Machine Learned Classification of Ligand Intrinsic Activities at Human μ-Opioid Receptor.

Abstract

Opioids are small-molecule agonists of μ-opioid receptor (μOR), while reversal agents such as naloxone are antagonists of μOR. Here we developed machine learning (ML) models to classify the intrinsic activities of ligands at the human μOR based on the SMILE strings and two-dimensional molecular descriptors. We first manually curated a database of 983 small molecules with measured E max values at the human μOR. Analysis of the chemical space allowed identification of dominant scaffolds and structurally similar agonists and antagonists.

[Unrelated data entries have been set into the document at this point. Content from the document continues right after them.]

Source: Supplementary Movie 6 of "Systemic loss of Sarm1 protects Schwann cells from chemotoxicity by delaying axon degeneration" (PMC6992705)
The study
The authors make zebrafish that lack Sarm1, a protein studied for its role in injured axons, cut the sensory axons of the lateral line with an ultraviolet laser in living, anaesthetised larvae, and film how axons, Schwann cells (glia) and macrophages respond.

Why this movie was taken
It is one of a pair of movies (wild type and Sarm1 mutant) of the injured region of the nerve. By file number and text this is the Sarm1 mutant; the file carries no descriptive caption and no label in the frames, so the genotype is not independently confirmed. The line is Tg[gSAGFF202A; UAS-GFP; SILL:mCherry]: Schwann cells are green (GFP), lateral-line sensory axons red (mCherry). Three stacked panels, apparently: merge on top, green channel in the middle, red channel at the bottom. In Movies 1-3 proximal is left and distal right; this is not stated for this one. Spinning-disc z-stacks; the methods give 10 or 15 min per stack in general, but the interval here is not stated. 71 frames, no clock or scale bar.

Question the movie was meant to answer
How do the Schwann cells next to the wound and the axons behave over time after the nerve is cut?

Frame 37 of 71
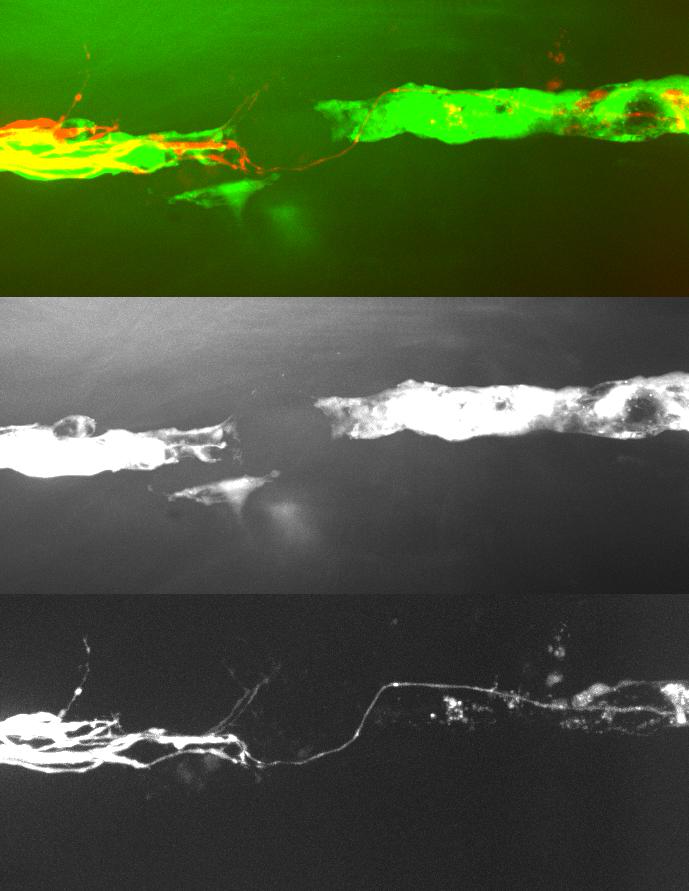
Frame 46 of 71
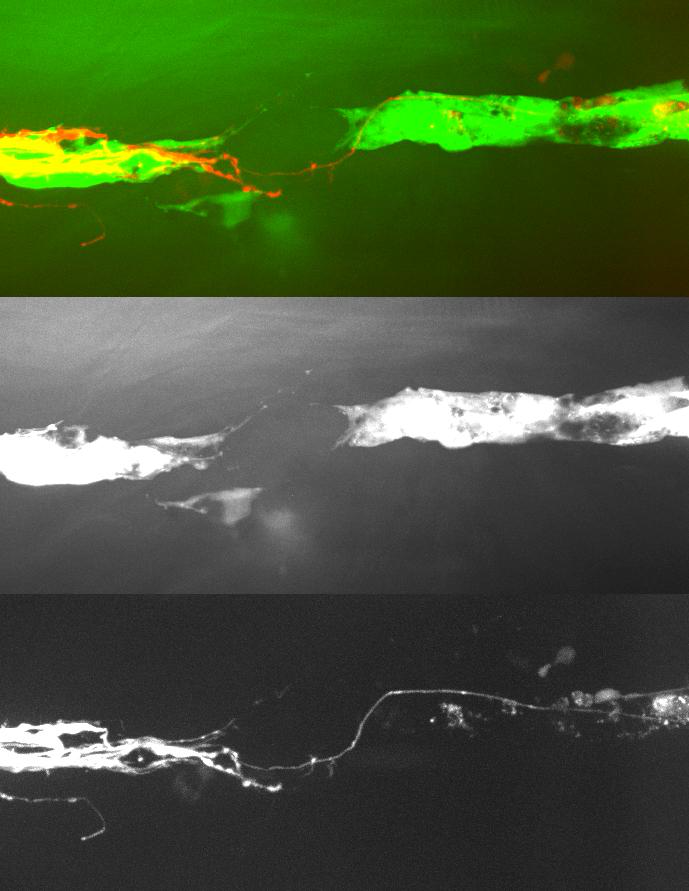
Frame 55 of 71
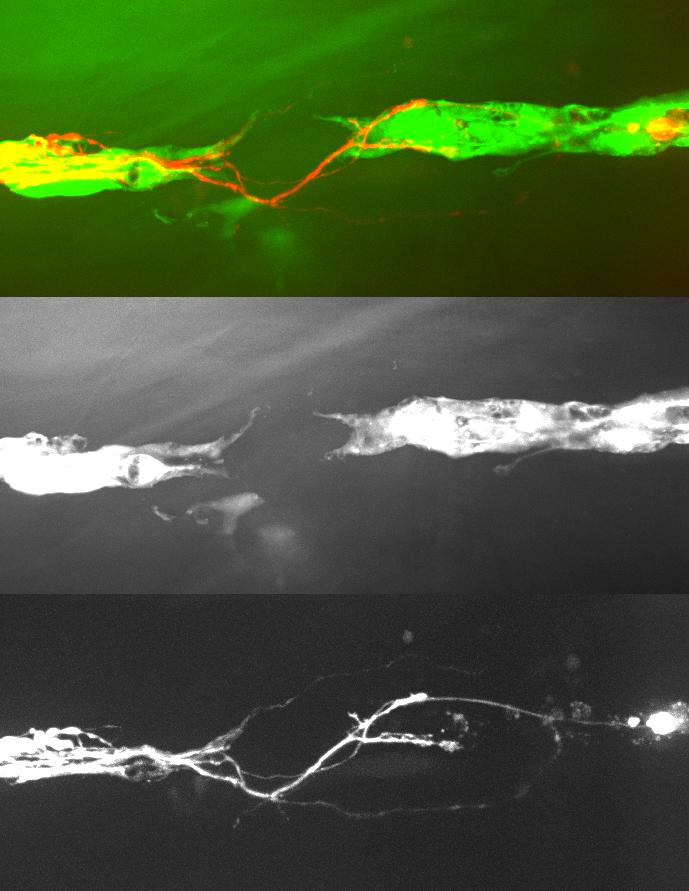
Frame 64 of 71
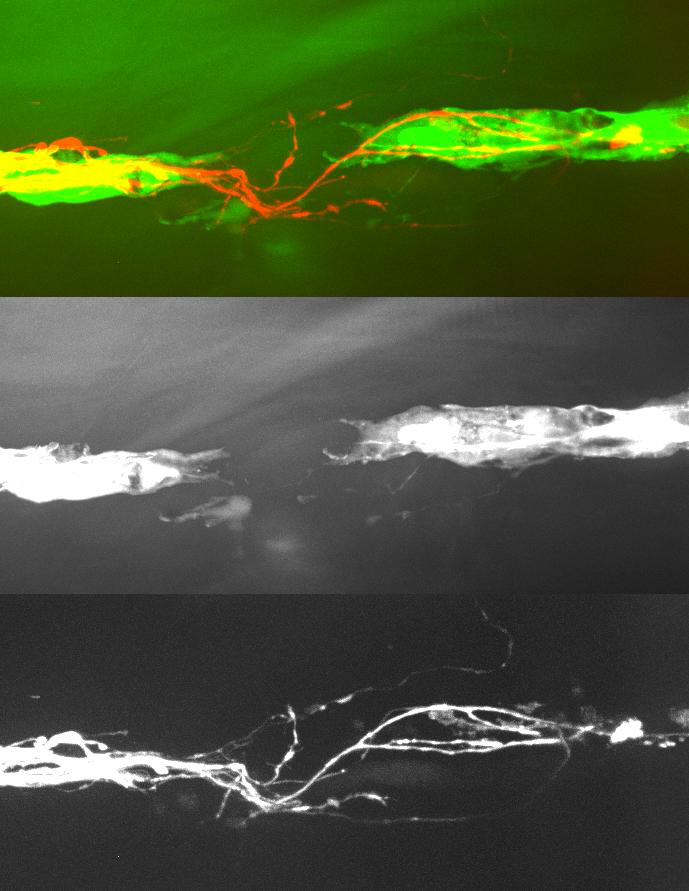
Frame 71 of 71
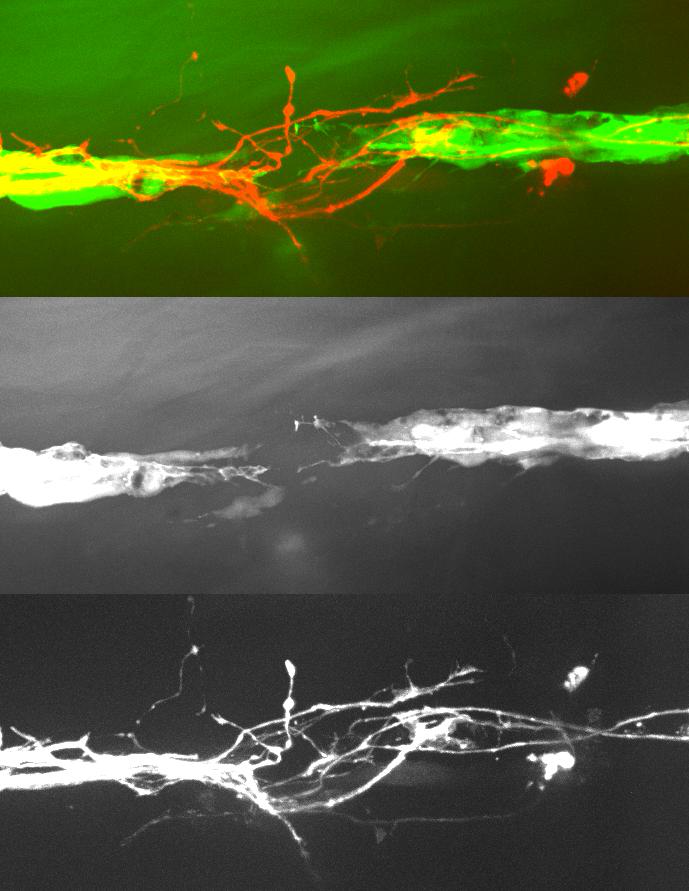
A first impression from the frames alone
Follower axons pass the waist as a debris-laden mass leaves the column. Seen: a bright lumpy mCherry mass moves inside the distal column toward the wound (about 55-64) while follower tips converge on the waist by 61 and do not clearly pass it. By 65 the mass has moved to the nerve's flank at that waist, and at 65-67 a thick axon tip pushes through, with a parallel one by 68-69. Inference: a debris-filled phagocyte may temporarily plug the glial tube, so its exit could release the stalled axons. The thin pioneer had already passed this region (by 37), so only thicker or later axons would be affected. The mass may also leave because the axons push it aside, or the timing may be chance. The notes treat the mass and the axon advance separately.

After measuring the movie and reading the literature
Regrowing axons pause, then swap with debris clump
In one nerve, regrowing axons paused for about three frames at a thin part of the glial column and jumped ahead in the same frame that a debris-filled clump left it, but the pause began while the clump was still some distance away, and whether the clump caused it is untested.

The causal claim, that a debris-filled cell plugs the glial tube and its exit frees the axons, needs removal of the mass, depth information and many nerves. None is available here. What follows is one event in one nerve, in one of six movies.

After the lateral-line nerve is cut, a thin pioneer axon re-enters the distal column of Schwann cells and thicker followers come later. Followers advance at roughly 12-25 pixels per frame until frame 60, then barely move at x about 557-566 through frame 62. A bright lumpy mass lies inside the column ahead of them. Between frames 64 and 65 the two change places: a mass appears on the lower flank at x 540-580, and a bright axon reaches about x 655-675. Image differences show no skipped time. That it is the same mass is inferred.

Against a plug, the mass lies about 35-40 pixels beyond the tips during the pause. At the stopping point there is instead a dim looping neurite, at the edge of a stretch with thin, patchy glial signal. By frames 63-64 a process is already through the waist while the mass is still inside. The single pioneer also paused, in frames 29-31, and jumped about 65-80 pixels by frame 32 past a bright clump that stayed.

Other measurements go the other way. The follower jump and the exit share one interval. The gap to the mass had closed to about 5-15 pixels at 63-64. The pioneer had paused against a dimmer debris cluster that shrank around the time it moved on, so it is not a clean control, and it stopped about 45 pixels short of the followers' stopping place. In Movie 5 a pioneer met no in-tube mass and showed no obvious pause.

I favour ordinary stop-and-go growth with the exit coincidental or minor (about 60%). A true plug is about 15%, axons displacing the mass about 15%; the rest is misread depth or identity, or artefact. Movies 1-5 neither repeat nor refute it.

The source paper shows this movie in Fig. 6f and Supplementary Fig. 4, describing gap crossing, growth along glia and defasciculation only. It mentions mobile axon fragments not associated with macrophages, so the mass may not be a phagocyte. PMC4457030, from the same laboratory, already reports faster growth after debris clearance and stalls ending on glial contact. What is left as new is the timing of one mass leaving.

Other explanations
1) The mass plugs the tube and its exit releases the axons (about 15%). For: exchange of position in one interval; routes converge and stop; points (a)-(c), (e) above. Against: 35-40 px gap during the plateau; a process passes x=560 before exit; the thin pioneer runs alongside the mass throughout.
2) The axons push the mass out or trigger its departure (about 15%). For: a process reaches the mass edge at 63, the mass backs up about 17 px at 64 and is out at 65. Against: one event; the mass also backed up at 57-59 with no axon near; a projection cannot show contact.
3) Mass identity or depth misread: mass and axons in different planes, or the flank mass at 65 is another object (about 8%). The movie cannot exclude it.
4) Splice, time gap or drift (about 2%): not supported.
What the mass is remains unknown: phagocyte or free mobile axon fragment. A similar bright mass sat outside the column at 17-22.

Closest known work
Nearest, opened by keyword: PMC4457030, same laboratory and line. Regenerating axons grow faster after Schwann cells clear distal debris; axons stalled when bridging was delayed and resumed on contact with distal Schwann cells. Same: pause, resumption, faster growth after debris clearance. Left as new: only the timing of one mobile mass leaving a distal waist, n = 1.
PMC4214607 (opened by keyword): pioneer-follower regrowth in the lateral line; no block by a phagocyte in the passages seen.
PMC3780720 (opened by keyword): leukocytes needed for debris clearance; no block-and-release in the passages seen.
PMC6008306 (abstract only): pioneers make a path for followers; followers often stall at the gap in lrp4 mutants.
PMC6935070 (abstract only): residual myelin debris slows regrowth.

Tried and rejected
Time gap or duplicate frames. Automatic front detection fails from frame 63 because mass and axon merge, so 63-65 positions, and the pioneer's at 28-34, are by eye. Green width as a measure of a plug was too noisy. Box intensities as proof of transfer: clipped and rebounding at f66, so only weak support. Movie 5 as a control: no in-tube mass. The pioneer as a debris-free control: not clean, because a dim cluster changed nearby. Searches found no direct match.

Decision tree models and directed message passing neural networks (MPNNs) were then trained to classify agonistic and antagonistic ligands. The hold-out test AUCs (areas under the receiver operator curves) of the extra-tree (ET) and MPNN models are 91.5±3.9% and 91.8± 4.4%, respectively. To overcome the challenge of small dataset, a student-teacher learning method called tri-training with disagreement was tested using an unlabeled dataset comprised of 15,816 ligands of human, mouse, or rat μOR, κOR, or δOR. We found that the tri-training scheme was able to increase the hold-out AUC of MPNN to as high as 95.7%. Our work demonstrates the feasibility of developing ML models to accurately predict the intrinsic activities of μOR ligands, even with limited data. We envisage potential applications of these models in evaluating uncharacterized substances for public safety risks and discovering new therapeutic agents to counteract opioid overdoses.